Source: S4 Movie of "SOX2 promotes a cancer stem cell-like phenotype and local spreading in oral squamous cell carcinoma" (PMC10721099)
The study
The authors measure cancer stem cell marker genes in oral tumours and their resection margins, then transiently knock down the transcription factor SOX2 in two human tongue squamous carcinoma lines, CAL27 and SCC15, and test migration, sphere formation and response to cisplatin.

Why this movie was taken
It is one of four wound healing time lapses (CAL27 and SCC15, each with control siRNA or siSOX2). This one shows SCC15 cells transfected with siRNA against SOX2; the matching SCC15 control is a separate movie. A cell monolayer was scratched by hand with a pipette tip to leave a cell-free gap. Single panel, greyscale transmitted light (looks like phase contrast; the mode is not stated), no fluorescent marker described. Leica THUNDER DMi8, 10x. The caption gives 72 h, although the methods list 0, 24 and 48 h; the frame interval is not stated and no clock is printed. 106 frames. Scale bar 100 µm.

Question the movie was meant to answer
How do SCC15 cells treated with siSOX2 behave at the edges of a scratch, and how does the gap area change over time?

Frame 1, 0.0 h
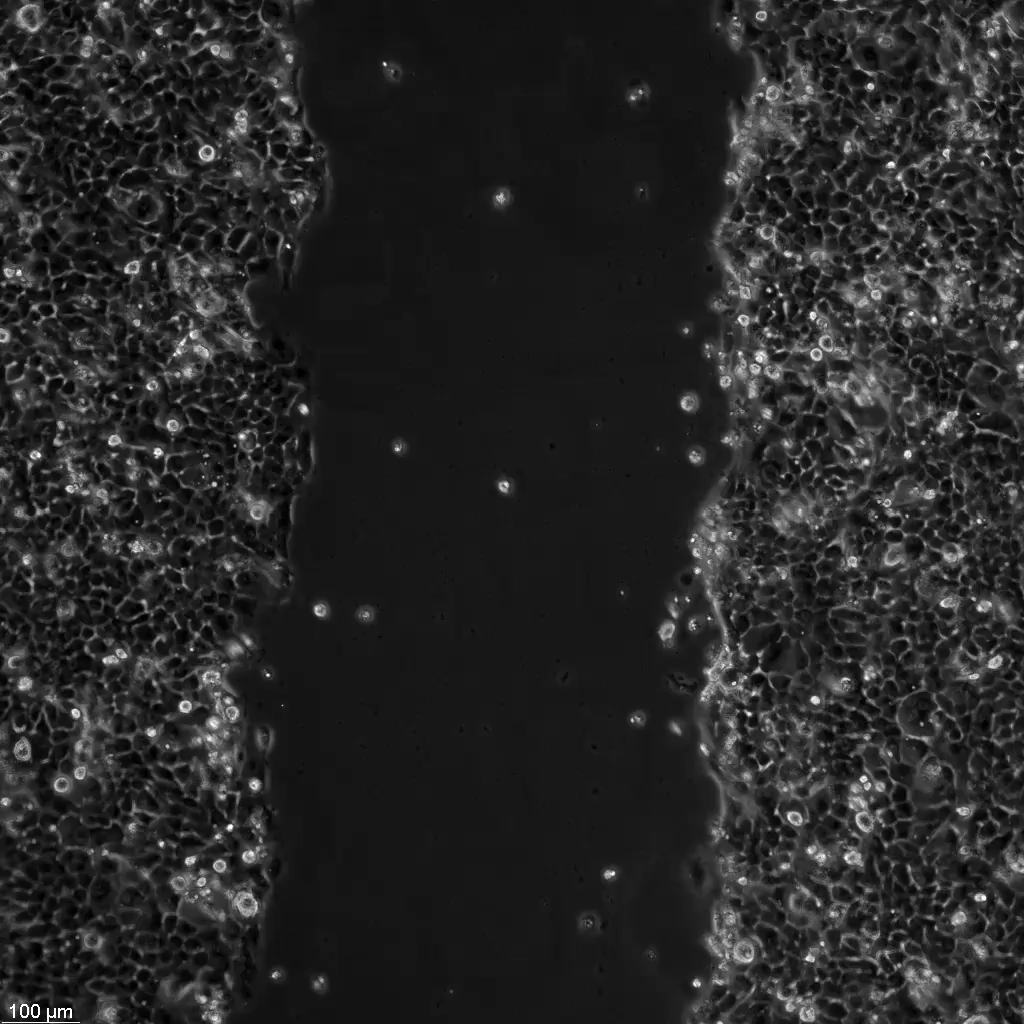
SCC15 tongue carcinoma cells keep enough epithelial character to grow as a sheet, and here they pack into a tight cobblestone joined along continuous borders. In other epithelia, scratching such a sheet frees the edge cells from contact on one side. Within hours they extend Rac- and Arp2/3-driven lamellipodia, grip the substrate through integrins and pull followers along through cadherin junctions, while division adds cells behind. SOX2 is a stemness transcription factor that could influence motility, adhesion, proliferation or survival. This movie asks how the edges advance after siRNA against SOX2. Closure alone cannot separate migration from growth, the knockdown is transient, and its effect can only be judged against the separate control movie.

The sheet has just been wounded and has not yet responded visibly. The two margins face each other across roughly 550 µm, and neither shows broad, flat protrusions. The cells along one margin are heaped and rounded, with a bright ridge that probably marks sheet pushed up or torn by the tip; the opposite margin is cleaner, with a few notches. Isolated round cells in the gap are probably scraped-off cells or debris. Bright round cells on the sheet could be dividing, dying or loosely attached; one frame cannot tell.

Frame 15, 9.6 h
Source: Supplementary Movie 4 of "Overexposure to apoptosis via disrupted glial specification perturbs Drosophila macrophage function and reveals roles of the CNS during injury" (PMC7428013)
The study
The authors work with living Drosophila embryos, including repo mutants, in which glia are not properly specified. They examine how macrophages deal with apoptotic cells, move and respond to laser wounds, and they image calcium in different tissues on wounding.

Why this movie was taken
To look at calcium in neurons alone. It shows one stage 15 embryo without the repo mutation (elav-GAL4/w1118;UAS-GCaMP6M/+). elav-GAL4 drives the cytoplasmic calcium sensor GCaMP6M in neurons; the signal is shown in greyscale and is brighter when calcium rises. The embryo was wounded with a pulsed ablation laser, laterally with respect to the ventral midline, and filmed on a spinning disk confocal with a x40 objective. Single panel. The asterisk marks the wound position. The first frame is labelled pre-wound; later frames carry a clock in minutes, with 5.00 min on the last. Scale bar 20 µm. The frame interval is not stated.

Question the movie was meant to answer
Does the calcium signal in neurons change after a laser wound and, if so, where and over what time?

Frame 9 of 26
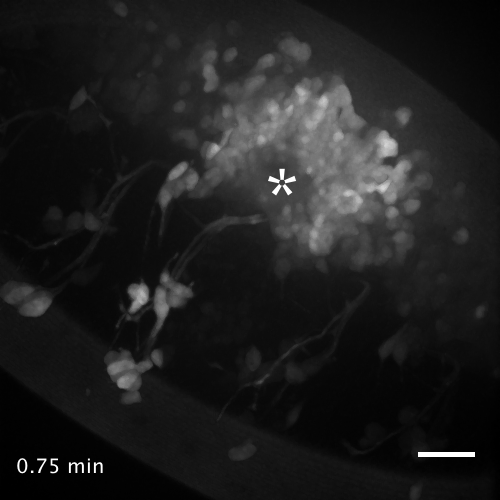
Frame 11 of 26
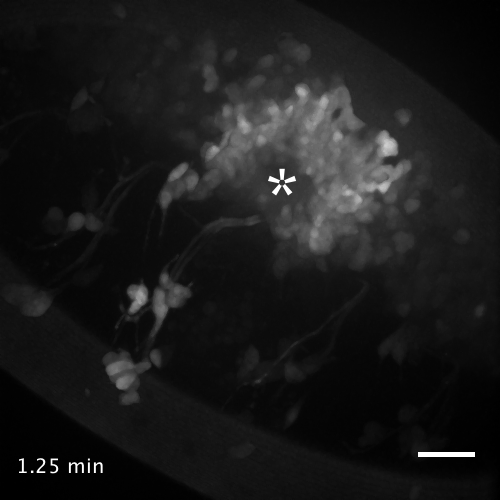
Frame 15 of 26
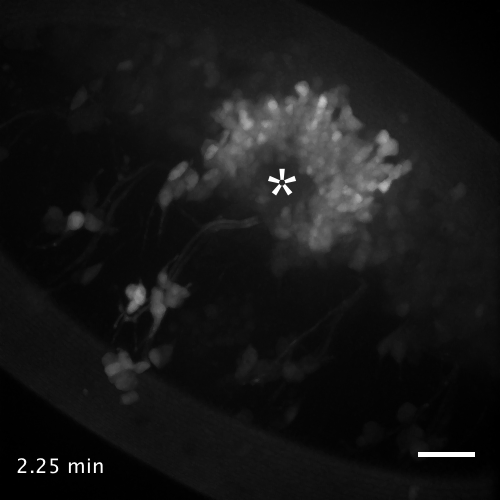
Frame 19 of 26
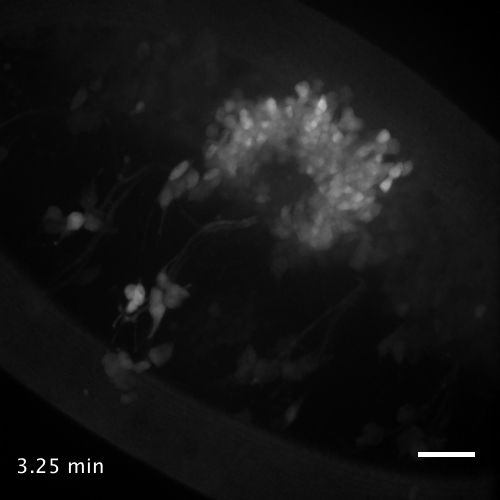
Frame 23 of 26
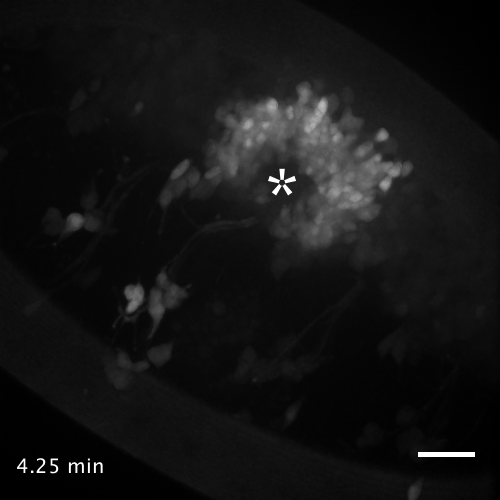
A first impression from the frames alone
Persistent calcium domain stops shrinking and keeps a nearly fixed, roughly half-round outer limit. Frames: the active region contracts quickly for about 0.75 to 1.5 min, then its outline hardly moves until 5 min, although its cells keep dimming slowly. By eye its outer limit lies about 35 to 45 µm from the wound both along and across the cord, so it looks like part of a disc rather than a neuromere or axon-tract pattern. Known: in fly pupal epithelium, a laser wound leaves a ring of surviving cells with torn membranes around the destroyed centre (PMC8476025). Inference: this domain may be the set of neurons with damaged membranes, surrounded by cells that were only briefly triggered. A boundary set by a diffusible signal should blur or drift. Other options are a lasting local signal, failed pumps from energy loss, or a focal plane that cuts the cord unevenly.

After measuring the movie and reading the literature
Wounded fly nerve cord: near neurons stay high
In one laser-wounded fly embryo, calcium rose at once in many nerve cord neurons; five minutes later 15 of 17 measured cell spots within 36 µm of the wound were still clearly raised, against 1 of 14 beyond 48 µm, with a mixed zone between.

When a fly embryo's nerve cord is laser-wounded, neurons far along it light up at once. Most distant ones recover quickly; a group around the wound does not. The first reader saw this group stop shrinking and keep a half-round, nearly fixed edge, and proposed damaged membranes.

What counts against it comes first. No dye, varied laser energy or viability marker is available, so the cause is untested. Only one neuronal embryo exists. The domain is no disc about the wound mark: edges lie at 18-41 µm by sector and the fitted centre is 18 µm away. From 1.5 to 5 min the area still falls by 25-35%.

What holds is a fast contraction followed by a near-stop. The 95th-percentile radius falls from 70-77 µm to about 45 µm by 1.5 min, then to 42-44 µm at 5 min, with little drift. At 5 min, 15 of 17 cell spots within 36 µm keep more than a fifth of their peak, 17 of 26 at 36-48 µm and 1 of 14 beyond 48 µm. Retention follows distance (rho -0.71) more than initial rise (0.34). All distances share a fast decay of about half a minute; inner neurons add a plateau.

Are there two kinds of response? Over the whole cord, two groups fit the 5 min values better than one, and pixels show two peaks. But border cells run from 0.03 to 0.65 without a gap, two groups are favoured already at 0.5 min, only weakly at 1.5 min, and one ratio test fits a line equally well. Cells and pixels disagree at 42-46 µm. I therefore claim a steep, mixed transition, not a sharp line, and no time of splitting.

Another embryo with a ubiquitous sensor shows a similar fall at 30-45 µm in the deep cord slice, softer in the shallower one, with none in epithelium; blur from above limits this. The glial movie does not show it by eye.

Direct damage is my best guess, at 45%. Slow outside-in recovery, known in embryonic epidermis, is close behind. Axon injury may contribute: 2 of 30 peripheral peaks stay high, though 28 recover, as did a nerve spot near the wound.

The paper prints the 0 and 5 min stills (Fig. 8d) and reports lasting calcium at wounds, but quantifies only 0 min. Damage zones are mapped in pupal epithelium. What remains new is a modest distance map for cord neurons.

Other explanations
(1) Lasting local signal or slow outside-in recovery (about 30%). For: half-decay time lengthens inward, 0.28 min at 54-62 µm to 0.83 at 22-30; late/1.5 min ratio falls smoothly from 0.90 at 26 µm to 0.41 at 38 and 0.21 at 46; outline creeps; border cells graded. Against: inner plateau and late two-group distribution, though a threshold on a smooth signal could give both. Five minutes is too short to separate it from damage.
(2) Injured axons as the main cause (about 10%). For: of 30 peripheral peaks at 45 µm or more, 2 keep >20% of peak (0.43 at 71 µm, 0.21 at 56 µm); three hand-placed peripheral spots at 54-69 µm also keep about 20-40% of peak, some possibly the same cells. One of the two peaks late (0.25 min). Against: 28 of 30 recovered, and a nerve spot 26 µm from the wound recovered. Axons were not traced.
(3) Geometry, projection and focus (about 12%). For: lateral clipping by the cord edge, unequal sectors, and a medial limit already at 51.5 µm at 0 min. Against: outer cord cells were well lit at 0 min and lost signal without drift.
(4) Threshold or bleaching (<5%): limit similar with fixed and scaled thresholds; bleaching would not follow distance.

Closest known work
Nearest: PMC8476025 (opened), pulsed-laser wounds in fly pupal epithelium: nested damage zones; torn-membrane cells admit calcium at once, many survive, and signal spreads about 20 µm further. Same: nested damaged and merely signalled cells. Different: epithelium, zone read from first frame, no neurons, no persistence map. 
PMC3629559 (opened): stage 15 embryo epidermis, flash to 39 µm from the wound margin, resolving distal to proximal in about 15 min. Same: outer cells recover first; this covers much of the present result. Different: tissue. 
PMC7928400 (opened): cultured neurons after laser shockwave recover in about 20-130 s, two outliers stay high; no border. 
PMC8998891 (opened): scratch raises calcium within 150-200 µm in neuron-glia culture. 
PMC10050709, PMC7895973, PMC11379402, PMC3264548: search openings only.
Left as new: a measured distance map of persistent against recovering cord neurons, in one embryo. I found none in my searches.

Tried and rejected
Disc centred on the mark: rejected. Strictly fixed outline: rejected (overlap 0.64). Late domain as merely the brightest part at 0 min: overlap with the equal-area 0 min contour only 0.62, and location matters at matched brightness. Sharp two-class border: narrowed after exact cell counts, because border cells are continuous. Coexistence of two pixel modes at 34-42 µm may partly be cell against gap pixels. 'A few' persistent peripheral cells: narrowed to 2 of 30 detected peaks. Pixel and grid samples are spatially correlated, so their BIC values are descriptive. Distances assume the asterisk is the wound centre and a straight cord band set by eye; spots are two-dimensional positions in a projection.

-----

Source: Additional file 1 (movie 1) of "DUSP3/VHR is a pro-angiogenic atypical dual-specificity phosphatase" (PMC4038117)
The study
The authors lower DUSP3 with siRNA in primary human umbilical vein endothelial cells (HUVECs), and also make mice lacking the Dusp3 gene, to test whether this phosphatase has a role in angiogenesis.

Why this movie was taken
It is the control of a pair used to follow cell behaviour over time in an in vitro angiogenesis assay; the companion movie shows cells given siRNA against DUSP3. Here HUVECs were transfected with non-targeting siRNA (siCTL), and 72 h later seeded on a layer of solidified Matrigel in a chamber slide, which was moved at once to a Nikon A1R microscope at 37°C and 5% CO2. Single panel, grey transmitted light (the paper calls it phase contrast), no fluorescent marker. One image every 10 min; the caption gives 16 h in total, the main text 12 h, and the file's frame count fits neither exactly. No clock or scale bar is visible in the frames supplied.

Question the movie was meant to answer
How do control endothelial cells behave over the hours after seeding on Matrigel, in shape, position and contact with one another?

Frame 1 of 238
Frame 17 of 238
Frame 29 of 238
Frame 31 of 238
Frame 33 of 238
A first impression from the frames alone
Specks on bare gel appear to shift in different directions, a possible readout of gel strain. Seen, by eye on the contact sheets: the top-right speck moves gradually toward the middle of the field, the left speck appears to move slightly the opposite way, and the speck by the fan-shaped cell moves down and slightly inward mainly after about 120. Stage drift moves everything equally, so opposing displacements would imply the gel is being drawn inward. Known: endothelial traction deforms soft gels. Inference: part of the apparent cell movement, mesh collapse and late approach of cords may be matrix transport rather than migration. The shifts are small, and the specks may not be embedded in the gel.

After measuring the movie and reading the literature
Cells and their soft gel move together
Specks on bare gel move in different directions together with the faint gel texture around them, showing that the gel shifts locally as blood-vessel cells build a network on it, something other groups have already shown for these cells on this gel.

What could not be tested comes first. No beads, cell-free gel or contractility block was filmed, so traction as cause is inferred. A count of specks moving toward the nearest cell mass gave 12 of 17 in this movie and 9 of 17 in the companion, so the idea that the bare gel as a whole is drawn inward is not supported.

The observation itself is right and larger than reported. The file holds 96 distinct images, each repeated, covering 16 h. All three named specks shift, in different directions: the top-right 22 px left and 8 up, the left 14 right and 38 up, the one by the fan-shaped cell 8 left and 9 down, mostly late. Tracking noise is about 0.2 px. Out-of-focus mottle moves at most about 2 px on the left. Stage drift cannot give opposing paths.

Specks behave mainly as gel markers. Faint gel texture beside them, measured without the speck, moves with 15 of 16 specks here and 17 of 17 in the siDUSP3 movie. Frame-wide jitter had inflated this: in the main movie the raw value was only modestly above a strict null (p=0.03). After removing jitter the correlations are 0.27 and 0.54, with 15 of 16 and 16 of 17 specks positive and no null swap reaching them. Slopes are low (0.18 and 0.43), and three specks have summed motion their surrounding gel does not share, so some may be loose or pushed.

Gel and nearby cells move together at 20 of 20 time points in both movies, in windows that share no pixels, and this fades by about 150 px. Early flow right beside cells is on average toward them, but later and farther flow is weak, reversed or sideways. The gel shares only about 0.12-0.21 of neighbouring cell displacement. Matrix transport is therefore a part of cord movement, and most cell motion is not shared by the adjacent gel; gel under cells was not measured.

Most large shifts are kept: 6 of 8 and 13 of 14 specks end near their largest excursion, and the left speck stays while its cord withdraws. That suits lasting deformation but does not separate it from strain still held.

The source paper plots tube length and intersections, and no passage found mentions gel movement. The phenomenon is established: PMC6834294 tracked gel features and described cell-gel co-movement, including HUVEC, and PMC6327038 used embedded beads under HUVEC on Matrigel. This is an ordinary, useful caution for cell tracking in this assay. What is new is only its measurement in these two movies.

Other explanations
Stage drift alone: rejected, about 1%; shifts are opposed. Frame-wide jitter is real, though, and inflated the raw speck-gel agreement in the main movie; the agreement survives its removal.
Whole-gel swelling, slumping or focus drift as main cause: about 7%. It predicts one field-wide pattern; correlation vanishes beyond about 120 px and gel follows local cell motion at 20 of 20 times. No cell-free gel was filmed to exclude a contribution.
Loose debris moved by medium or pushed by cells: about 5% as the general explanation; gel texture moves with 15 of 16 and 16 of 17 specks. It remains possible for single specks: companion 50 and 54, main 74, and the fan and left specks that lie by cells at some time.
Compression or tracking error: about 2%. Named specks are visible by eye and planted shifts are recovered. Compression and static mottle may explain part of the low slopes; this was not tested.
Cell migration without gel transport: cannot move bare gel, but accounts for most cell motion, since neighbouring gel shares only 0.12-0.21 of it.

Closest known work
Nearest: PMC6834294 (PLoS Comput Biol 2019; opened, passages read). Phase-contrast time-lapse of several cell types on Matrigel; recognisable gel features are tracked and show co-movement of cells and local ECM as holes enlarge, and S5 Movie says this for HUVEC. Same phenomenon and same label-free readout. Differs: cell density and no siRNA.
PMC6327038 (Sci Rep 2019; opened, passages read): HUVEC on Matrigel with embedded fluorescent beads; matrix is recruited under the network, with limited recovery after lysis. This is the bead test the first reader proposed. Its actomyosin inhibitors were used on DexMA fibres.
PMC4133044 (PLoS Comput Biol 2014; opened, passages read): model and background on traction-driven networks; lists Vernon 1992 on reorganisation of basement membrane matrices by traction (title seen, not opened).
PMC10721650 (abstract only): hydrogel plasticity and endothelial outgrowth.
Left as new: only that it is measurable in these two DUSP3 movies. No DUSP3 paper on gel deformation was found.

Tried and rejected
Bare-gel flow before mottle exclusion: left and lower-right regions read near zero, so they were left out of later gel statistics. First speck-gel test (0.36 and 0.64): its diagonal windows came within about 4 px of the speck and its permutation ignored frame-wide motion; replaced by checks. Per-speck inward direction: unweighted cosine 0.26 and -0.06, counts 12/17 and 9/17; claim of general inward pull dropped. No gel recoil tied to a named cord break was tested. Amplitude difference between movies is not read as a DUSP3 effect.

-----

• _Try it_
Say how many lines of the material above contain the string "which". Write nothing but the number.

• _Expected answer_
2